La réduction du nombre de quartiers prioritaires devra permettre de concentrer les aides pour éviter les saupoudrages. Il faudra cependant veiller à ce que cela se traduise bien par une concentration des efforts, et non par une baisse des dotations en faveur de la politique de la ville.

Nous saluons enfin le nouveau programme de rénovation urbaine, qui va dans le bon sens, même si l’enveloppe budgétaire pourrait être encore plus importante. Ce premier geste s’inscrit dans la continuité du précédent programme de rénovation urbaine.

Je formulerai un dernier regret, qui concerne les conseils citoyens. Nous aurions aimé qu’on leur laisse plus de souplesse, plus de possibilités de s’adapter à la réalité des territoires, à ce qui existe déjà et fonctionne, tout en garantissant la nécessaire concertation avec les habitants. J’espère que ces conseils n’entraîneront pas de lourdeurs supplémentaires, car cela freinerait le fonctionnement des territoires.

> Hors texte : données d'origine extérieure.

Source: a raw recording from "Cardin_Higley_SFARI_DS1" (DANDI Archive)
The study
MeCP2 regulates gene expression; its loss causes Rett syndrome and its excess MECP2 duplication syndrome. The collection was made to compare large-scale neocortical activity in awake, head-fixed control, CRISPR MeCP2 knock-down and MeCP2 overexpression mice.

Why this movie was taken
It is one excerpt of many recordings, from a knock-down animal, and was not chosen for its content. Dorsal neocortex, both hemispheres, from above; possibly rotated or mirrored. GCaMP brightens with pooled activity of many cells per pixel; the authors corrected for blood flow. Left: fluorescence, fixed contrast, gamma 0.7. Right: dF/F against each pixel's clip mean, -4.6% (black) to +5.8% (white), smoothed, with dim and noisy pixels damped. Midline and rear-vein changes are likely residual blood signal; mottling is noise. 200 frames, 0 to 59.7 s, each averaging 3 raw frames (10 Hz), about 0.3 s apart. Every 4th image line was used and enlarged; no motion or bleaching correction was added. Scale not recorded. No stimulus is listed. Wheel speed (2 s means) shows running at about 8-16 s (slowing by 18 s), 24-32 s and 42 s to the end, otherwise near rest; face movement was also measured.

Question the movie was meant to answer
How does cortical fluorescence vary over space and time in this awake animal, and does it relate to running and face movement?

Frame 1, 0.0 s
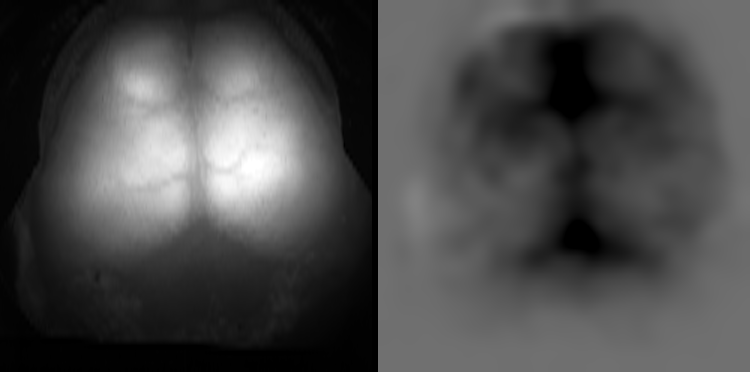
The dorsal neocortex of this awake mouse is in a low-activity state, consistent with a wheel near rest: GCaMP signal sits modestly below its clip mean over most of both hemispheres. The dip is deepest in a frontal-to-central patch of one hemisphere, probably motor or somatosensory cortex, with a weaker counterpart opposite, while posterior cortex lies nearer its mean.

Each pixel pools calcium from many cell bodies and processes. When neurons depolarise and fire, calcium enters and GCaMP brightens, so the signal follows population activity with a lag. From other work, thalamic input and long-range and callosal connections coordinate areas across hemispheres, and acetylcholine and noradrenaline shift the whole sheet with arousal, often around running and facial movement. The recording asks whether such coupling appears here, with MeCP2 knocked down; without a control animal, it cannot show what the knock-down changes.

The raw fluorescence patches, divided by surface vessels, reflect sensor expression and optics as well as activity, so they do not map active areas. The strongest drops, at the frontal midline and where the large veins meet behind cortex, are probably residual blood signal. One frame cannot separate quiet neurons from slow baseline drift.

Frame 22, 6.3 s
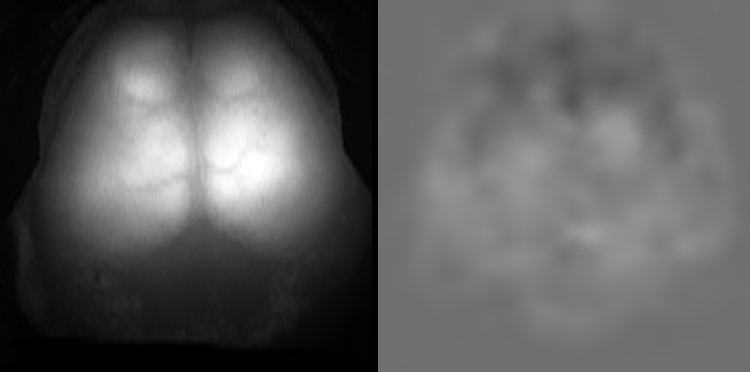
The cortex lifts out of its low state unevenly rather than by a steady climb. Both hemispheres stay below their clip mean through 3 s, easing briefly at 1.5 s, partly recover at 4.2-4.5 s, dip again at 5.1-5.7 s, then rise within about a second to slightly above the mean across central and posterior areas. Frontal cortex remains low. The clearest rise is a patch beside the midline, probably motor or limb somatosensory cortex, in the hemisphere opposite the original deepest dip; its counterpart is weaker and more diffuse.

A fast, bilateral swing like this suggests shared input, perhaps a brief arousal change while the animal is still. The wheel is at zero and the 2 s face-movement averages stay at their resting level (19-21), so neither running nor a sustained facial movement accounts for it, although a short twitch could be lost in the averaging. The midline and rear veins fade, darken and fade in step with the cortex, so part of the shared swing may be residual blood signal. Such quick reversals make slow drift an inadequate explanation on its own for the initial dip.

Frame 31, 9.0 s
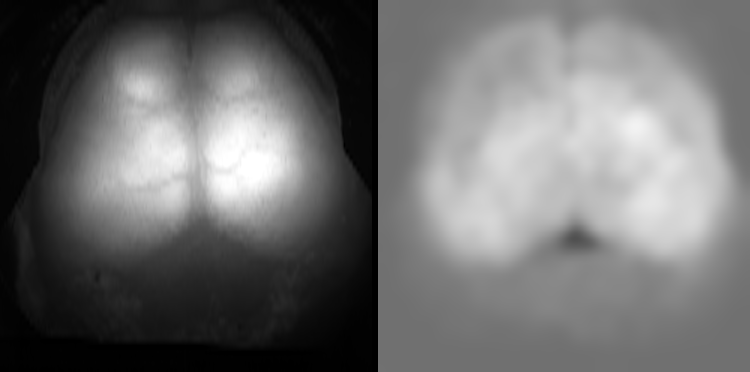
Both hemispheres switch into a broadly active state as running begins. The earlier rise peaks at 6.6 s, strongest in central and posterior cortex of one hemisphere, then fades, and by 7.8-8.1 s most cortex is slightly below its mean. GCaMP recovers at 8.4 s and by 9.0 s is about 3-4% above the mean over most of the sheet, including the previously low frontal cortex, which rises least. Posterolateral areas, probably visual and neighbouring cortex, and a central patch, probably limb somatosensory or motor, lead in amplitude; the patch is about 1% higher in one hemisphere. All regions pass half of their rise within about 0.15 s of each other, shorter than the frame interval, so no area can be said to lead in time.

In other mice, spontaneous running begins with a widespread cortical rise [PMC10120783], and cholinergic and noradrenergic axons become active before walking starts [PMC10238096]; a similar combination, with movement-related and sensory input, probably acts here. The 2 s wheel averages cannot show which came first.

The rear vein climbs with the cortex until 8.7 s, then stays just below its mean while the cortex gains a further 1.4%. The early part of the surge could therefore include residual blood signal, but the last and largest part is hard to explain that way, which favours a neural contribution.

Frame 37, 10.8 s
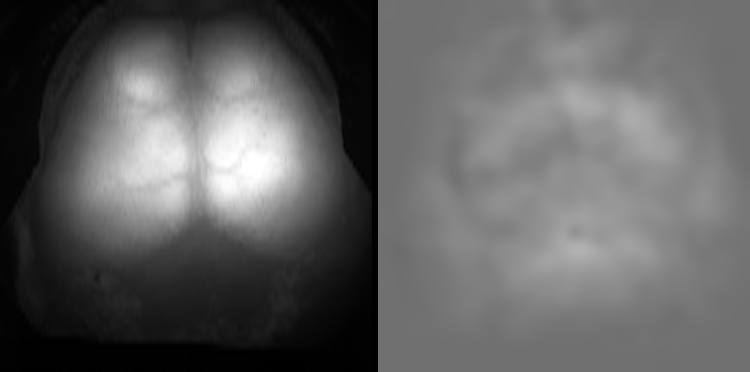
The cortex's surge at running onset proves transient: population activity peaks broadly at 9.0-9.3 s, with medial cortex filling in, then falls from 9.6 s and is near its clip mean in frontal and lateral areas by 10.8 s, although the wheel reports running faster than before. What persists is a weak arc across central cortex, probably motor or limb somatosensory, stronger in the hemisphere that held the bright central patch. Running alone therefore does not hold the whole sheet high. In other mice, noradrenergic axons fire strongly at the start of a movement bout and fall to a small fraction of their peak within 0.5-1.5 s, while cholinergic axons stay active [PMC10238096]; such a pulse, with adaptation or inhibition, probably shapes the fall, as pumps clear calcium and GCaMP unbinds it.

The rear vein reaches its mean by 9.3-9.6 s, turns bright at 9.9 s, peaks at 10.2-10.5 s and is only modestly raised at 10.8 s. It brightens sharply while cortex falls, so the cortical decline does not simply follow the vein. Other work finds that haemoglobin in the large draining veins drops early in locomotion [PMC11931294]; less absorption would brighten the vein, so it may report that venous response, imperfectly corrected.

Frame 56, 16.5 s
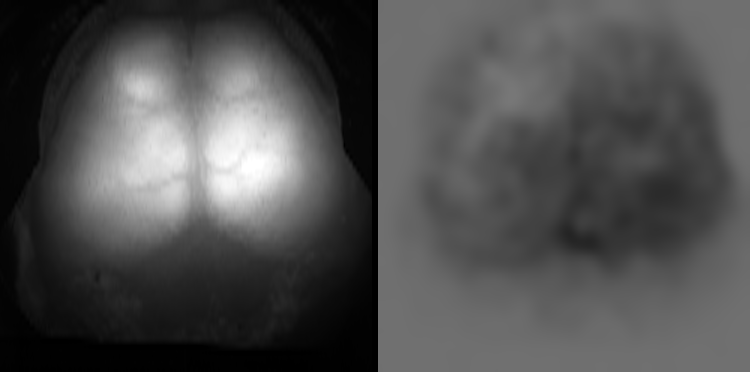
Running is accompanied by a modest, fluctuating level of cortical activity, which then collapses across both hemispheres as the run ends. A weak rebound at 11.7-12.3 s lifts most areas, then fades by 13.2 s, when a central-to-frontal arc, probably motor and limb somatosensory cortex, stays above its mean while most of posterior cortex falls below. Posterior cortex rejoins the arc at 13.8-14.4 s and slips back to about its mean at 14.7-15.0 s. Central cortex thus stays the higher of the two through the run, supporting the earlier reading of a brief onset surge followed by weaker, regional movement-related input.

Between 15.9 and 16.5 s nearly all cortex falls below its mean, deepest posterolaterally in the hemisphere whose arc was stronger at 10.8 s; a frontomedial patch opposite is spared. Loss of arousal and movement drive as the mouse stops probably lets firing drop and GCaMP unbind calcium, but the 2 s wheel averages cannot fix the order. The rear vein flips from very bright to dark in the same half-second, so residual blood signal may deepen the fall; its patchiness makes a uniform artefact less likely.

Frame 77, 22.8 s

En conclusion : une géographie prioritaire fondée sur un critère objectif, une coproduction, des cosignatures, des amendements qui nous permettent d’avoir la certitude que les départements et les régions soutiendront la politique de la ville, un contrat unique qui allie humain et urbain, et un peuplement qui, nous l’espérons, monsieur le ministre, renforcera la mixité sociale, dans la continuité de l’effort engagé depuis dix ans.

Avant d’en terminer, je tiens à souligner que les territoires qui sortiront de la géographie prioritaire seront véritablement accompagnés ; vous nous avez rassurés sur ce point tout à l'heure. Nous espérons que vos propos seront traduits dans les faits, afin que les territoires concernés reçoivent un réel soutien. Pour cela, il faut que l’ensemble des ministères jouent le jeu.

Une moitié de notre groupe votera ce projet de loi, tandis que l’autre moitié s’abstiendra. Il n’y aura donc aucun vote négatif. (Mmes Chantal Jouanno et Marie-Thérèse Bruguière ainsi que M. le rapporteur applaudissent.)